Severe COVID-19 Pneumonia is Associated with Increased Plasma Immunoglobulin G Agonist Autoantibodies Targeting the 5-Hydroxytryptamine 2A Receptor.

Abstract

To test whether plasma autoantibodies targeting the 5-hydroxytryptamine 2A receptor increase in COVID-19 infection; and to characterize the pharmacologic specificity, and signaling pathway activation occurring downstream of receptor binding in mouse neuroblastoma N2A cells and cell toxicity of the autoantibodies. Plasma obtained from nineteen, older COVID-19 patients having mild or severe infection was subjected to protein-A affinity chromatography to obtain immunoglobulin G fraction. One-fortieth dilution of the protein-A eluate was tested for binding to a linear synthetic peptide QN.18 corresponding to the second extracellular loop of the human 5-hydroxytryptamine 2A receptor. Mouse neuroblastoma N2A cells were incubated with COVID-19 IgG autoantibodies in the presence or absence of selective inhibitors of G-protein coupled receptors, signaling pathway antagonists, or a novel decoy receptor peptide. 5-hydroxytryptamine 2A receptor autoantibody binding occurred in 17 of 19 (89%) patients with acute COVID-19 infection and increased level was significantly correlated with increased severity of COVID-19 infection.
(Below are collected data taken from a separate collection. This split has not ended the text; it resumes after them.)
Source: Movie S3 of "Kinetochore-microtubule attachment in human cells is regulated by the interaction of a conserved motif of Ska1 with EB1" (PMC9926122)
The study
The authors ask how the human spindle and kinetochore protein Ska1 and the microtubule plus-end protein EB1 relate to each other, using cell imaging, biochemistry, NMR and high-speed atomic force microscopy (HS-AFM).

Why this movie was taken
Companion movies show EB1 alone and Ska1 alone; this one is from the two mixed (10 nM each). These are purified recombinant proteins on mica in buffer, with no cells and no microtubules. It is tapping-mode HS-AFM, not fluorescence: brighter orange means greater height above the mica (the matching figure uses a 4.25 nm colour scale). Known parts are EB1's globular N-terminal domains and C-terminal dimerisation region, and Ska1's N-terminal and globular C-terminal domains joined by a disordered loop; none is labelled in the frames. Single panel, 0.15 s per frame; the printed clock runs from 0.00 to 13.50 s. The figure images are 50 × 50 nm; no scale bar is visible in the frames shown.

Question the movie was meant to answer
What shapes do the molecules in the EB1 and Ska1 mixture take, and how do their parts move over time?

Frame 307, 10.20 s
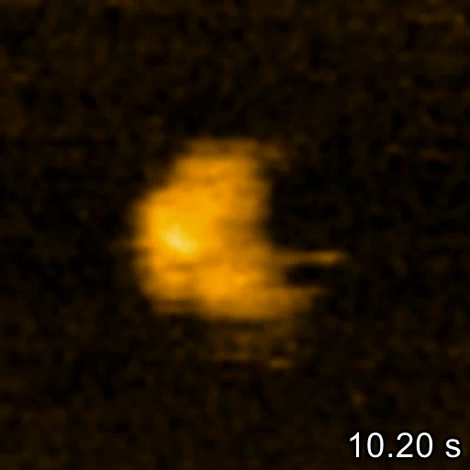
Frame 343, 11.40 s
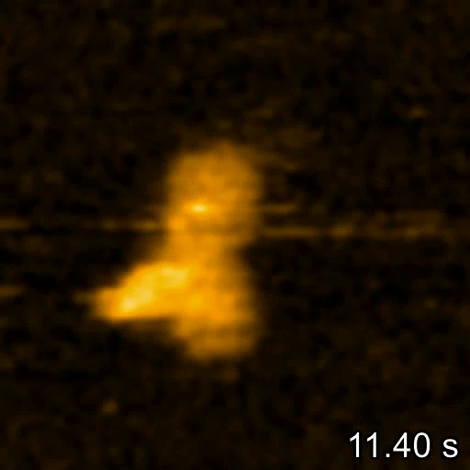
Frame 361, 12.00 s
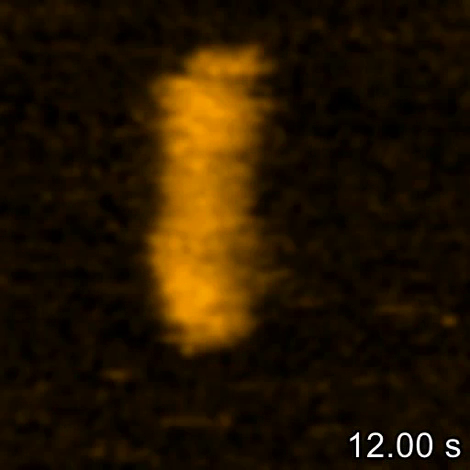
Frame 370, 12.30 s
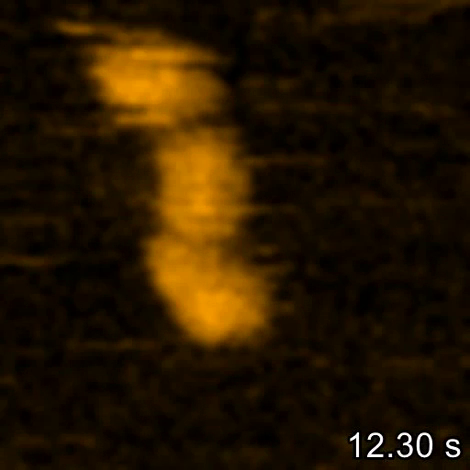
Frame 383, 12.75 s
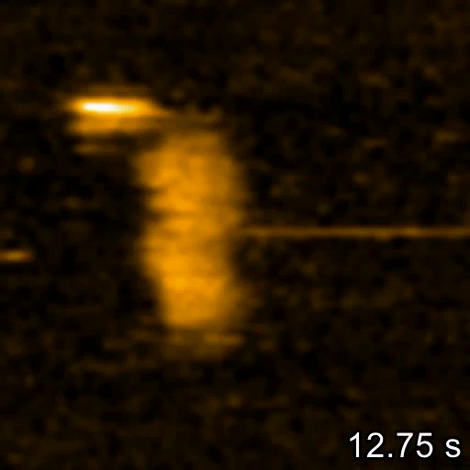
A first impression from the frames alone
Abrupt one-way switch from a stacked particle to a long flat chain, with tip disturbances just before it. Seen: for over 11 s the parts rearrange within a compact particle. Scan-line streaks cross the waist at 11.40 s and a very strong spike crosses the arm at 11.55 s. By 11.85 s the arm is gone, a block lies beside the far end, and by 12.00 s the particle is a flat rod. It does not repack before the movie ends. Inference: either a weak contact holding the compact form broke spontaneously, or the tip pulled it open. If spontaneous, the assembly has distinct compact and extended states rather than continuous wobble. The spike may be the cause, or may record a domain already lifting off the mica.

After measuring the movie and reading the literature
One tethered domain swings out of a complex
In the one filmed protein complex, a knob that stuck out from one side for over 11 seconds moved across to the other side and then to one end, lengthening the complex while its core kept its size, a move the authors already picture and describe.

What cannot be tested comes first. The film shows one opening of one complex, with no label and no change of tapping force. The cause and the identity of the moving part are therefore untested.

What is seen is clear. For 78 scans the particle is a rod with a knob, and the knob sticks out to the left by more than 2.5 nm in 75 of them. Length is then about 23 nm; it reaches 33.7 nm at 12.00 s. The first reader's sheet missed the scan at 11.70 s. There the left knob is gone and a block lies on the right flank; one scan later it is at the upper right, then on the end. The rod keeps its lower edge and nearly its width. So this complex does not unpack into a chain. Most simply, one tethered domain moves, and it keeps swinging afterwards. It does not return in the last 11 scans, too few to call the change one-way.

Some results speak against a tidy story. The compact form was not static: the knob shrank into the outline around 7.8 to 8.7 s and a right bulge came and went at 8.10 to 8.25 s. Footprint and the brightness sum rose by about 24% and 14%, so a newly landed molecule is not excluded.

The tip remains a possible cause. Two strong spikes hit the compact particle. One shares its scan with that brief bulge, the other lies in the last compact scan. But only one of two was followed by opening, and the knob had swung outward at 11.40 s, before the second spike, and was still on the left in the spike scan. Row order was not recoverable. Published work points both ways: tips can break streptavidin-biotin, yet gentle tapping is held harmless to disordered chains. I put a tip contribution at even odds.

Movie S1, EB1 alone, shows a domain separating and returning; Movie S2, Ska1 alone, shows two domains with a changing gap. Neither contains the docked complex.

The source paper reports the movement. Figure 4C prints five of these scans with drawings of Ska1 C travelling from the left flank to the right and onto the end, and the text says the same. Figure S3a shows five more complexes, as stills. What is left is that the figure omits the spike scan: a caution for this one complex, not a new finding.

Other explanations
A. The same domain did not relocate (about 20% together).
1. The arm desorbs and another molecule lands, about 12%. For: the 24% and 14% rises. Against: consecutive timing and stepwise path; a domain lying beside the core instead of on it would widen the footprint anyway.
2. The whole assembly switches between two shapes, about 6%. For: 23 to 34 nm. Against: core unchanged; the block keeps moving; n = 1.
3. Splice or display fault, about 2%. Against: clock continuous, each scan unique.
B. Cause of the relocation (untested; not an alternative to the best explanation).
4. Tip contribution, about 50%. For: only two strong on-particle spikes occur in 78 compact scans (8.10 s, score 370; 11.55 s, score 476; next highest 204). The second is the last compact scan, and the first shares its scan with the only right-larger bulge, so 2 of 2 go with a rightward shift. This link was noticed afterwards. The 11.55 s tail points right. HS-AFM can break a far stronger bond.
Against: only 1 of 2 strong spikes was followed by opening; the arm is still on the left in the spike scan and had swung out at 11.40 s, before it; the brightest arm scans, 8.85-10.80 s, opened nothing. Row order, which would show whether the arm survived the spike, was not recovered.
5. Spontaneous release, the spike recording a loose domain, about 50%. For: the earlier swing; a spike on the free domain at 12.75 s (score 421). Against: the spike timing above.

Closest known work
Nearest, opened: PMC9926122 (source paper). Same molecule, scans and movement, already drawn and described. Left over: the omitted 11.55 s spike scan and the open question of tip influence, which is a caution and not a finding.
PMC4894954 (opened, passages): same laboratory and proteins; EB1-Ska1 extended structures on microtubules, in AFM of dried samples; no dynamics of a single complex.
PMC7496922 (opened, passages): tip disrupts streptavidin-biotin, less at set-point ratio 0.9 but not abolished; same concern, different system, with the force test missing here.
PMC9776203 (opened, passages): abstract says tip contact does not alter the dynamic structure of disordered proteins; gives a loss of a few kBT per tap at 1-2 nm and 0.85-0.9. General, not about docked domains.
PMC13411425 and PMC5681550: openings from the search only, not opened; mobile domains seen by HS-AFM in other proteins.

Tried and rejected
Row (slow-scan) order from noise shared across scan boundaries: correlations 0.13 and -0.06, inconclusive. Column direction from smear at particle edges: left 1.30, right 1.23, no difference, so only the spike's tail suggests left to right. Streak count: 13 streaks in 11 scans, but it misses the faint bands at 11.40 and 11.85 s, so a lower bound. Spike score: finds the visible spikes at 8.10, 11.55 and 12.75 s as its three highest. Side-protrusion score: finds the visible flank block at 11.70 s (10.0 nm). Brightness sum as volume: saturating and non-linear. Opening rate from Movie S2: abandoned because neighbours and streaks disturb the segmentation. My first report said the 8.10 s spike "opened nothing"; it did not open the complex, but that scan also shows a short rightward bulge, so the tip estimate went from 45% to 50%.

The agonist autoantibodies mediated acute neurite retraction in mouse neuroblastoma cells by a mechanism involving Gq11/PLC/IP3R/Ca2+ activation and RhoA/Rho kinase pathway signaling occurring downstream of receptor binding which had pharmacologic specificity consistent with binding to the 5-HT2A receptor. A novel synthetic peptide 5-HT2AR fragment, SN..8, dose-dependently blocked autoantibody-induced neurotoxicity. The COVID-19 autoantibodies displayed acute toxicity in bovine pulmonary artery endothelial cells (stress fiber formation, contraction) and modulated proliferation in a manner consistent with known 'biased agonism' on the 5-HT2A receptor. These data suggest that 5-HT2AR targeting autoantibodies are highly prevalent may contribute to pathophysiology in acute, severe COVID-19 infection.